• [About this task]
The whole listing, apart from its images, should be restated word for word.

------ Materials provided

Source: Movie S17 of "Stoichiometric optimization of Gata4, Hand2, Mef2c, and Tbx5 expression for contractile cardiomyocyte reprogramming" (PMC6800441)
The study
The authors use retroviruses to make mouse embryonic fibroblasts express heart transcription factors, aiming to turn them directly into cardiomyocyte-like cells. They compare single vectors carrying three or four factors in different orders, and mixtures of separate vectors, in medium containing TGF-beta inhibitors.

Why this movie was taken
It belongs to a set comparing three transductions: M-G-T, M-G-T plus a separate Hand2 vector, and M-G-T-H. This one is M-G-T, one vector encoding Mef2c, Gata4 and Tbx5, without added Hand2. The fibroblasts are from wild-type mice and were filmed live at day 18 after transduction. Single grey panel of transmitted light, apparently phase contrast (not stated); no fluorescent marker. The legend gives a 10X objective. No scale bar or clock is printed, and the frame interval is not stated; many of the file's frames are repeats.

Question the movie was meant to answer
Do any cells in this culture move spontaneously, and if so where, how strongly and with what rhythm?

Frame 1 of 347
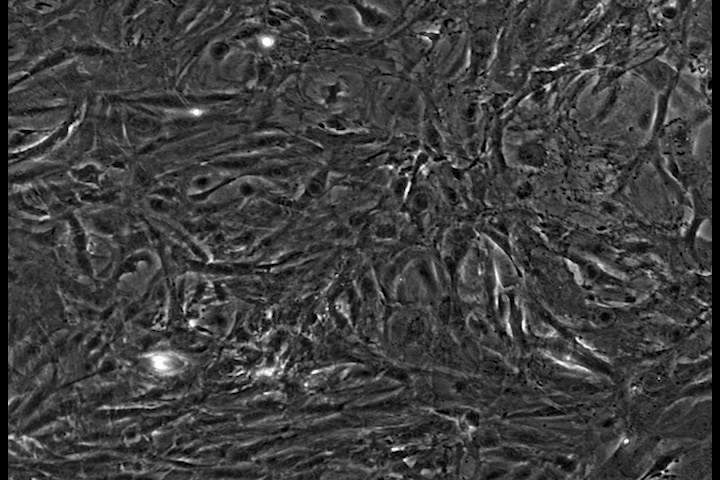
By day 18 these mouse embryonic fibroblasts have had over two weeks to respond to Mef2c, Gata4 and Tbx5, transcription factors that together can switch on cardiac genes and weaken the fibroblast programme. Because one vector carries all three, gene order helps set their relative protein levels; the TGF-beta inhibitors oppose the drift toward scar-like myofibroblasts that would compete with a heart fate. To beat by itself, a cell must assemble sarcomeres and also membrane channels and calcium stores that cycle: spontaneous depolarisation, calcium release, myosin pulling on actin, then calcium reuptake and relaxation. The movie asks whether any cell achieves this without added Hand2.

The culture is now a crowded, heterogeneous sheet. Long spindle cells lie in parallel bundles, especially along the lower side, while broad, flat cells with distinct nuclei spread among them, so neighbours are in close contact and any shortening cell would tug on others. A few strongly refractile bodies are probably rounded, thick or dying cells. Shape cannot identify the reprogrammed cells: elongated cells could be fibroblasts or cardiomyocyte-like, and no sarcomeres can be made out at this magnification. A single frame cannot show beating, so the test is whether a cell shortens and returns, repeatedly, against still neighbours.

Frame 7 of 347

------------

• [Answer box]
Source: Movie S17 of "Stoichiometric optimization of Gata4, Hand2, Mef2c, and Tbx5 expression for contractile cardiomyocyte reprogramming" (PMC6800441)
The study
The authors use retroviruses to make mouse embryonic fibroblasts express heart transcription factors, aiming to turn them directly into cardiomyocyte-like cells. They compare single vectors carrying three or four factors in different orders, and mixtures of separate vectors, in medium containing TGF-beta inhibitors.

Why this movie was taken
It belongs to a set comparing three transductions: M-G-T, M-G-T plus a separate Hand2 vector, and M-G-T-H. This one is M-G-T, one vector encoding Mef2c, Gata4 and Tbx5, without added Hand2. The fibroblasts are from wild-type mice and were filmed live at day 18 after transduction. Single grey panel of transmitted light, apparently phase contrast (not stated); no fluorescent marker. The legend gives a 10X objective. No scale bar or clock is printed, and the frame interval is not stated; many of the file's frames are repeats.

Question the movie was meant to answer
Do any cells in this culture move spontaneously, and if so where, how strongly and with what rhythm?

Frame 1 of 347
By day 18 these mouse embryonic fibroblasts have had over two weeks to respond to Mef2c, Gata4 and Tbx5, transcription factors that together can switch on cardiac genes and weaken the fibroblast programme. Because one vector carries all three, gene order helps set their relative protein levels; the TGF-beta inhibitors oppose the drift toward scar-like myofibroblasts that would compete with a heart fate. To beat by itself, a cell must assemble sarcomeres and also membrane channels and calcium stores that cycle: spontaneous depolarisation, calcium release, myosin pulling on actin, then calcium reuptake and relaxation. The movie asks whether any cell achieves this without added Hand2.

The culture is now a crowded, heterogeneous sheet. Long spindle cells lie in parallel bundles, especially along the lower side, while broad, flat cells with distinct nuclei spread among them, so neighbours are in close contact and any shortening cell would tug on others. A few strongly refractile bodies are probably rounded, thick or dying cells. Shape cannot identify the reprogrammed cells: elongated cells could be fibroblasts or cardiomyocyte-like, and no sarcomeres can be made out at this magnification. A single frame cannot show beating, so the test is whether a cell shortens and returns, repeatedly, against still neighbours.

Frame 7 of 347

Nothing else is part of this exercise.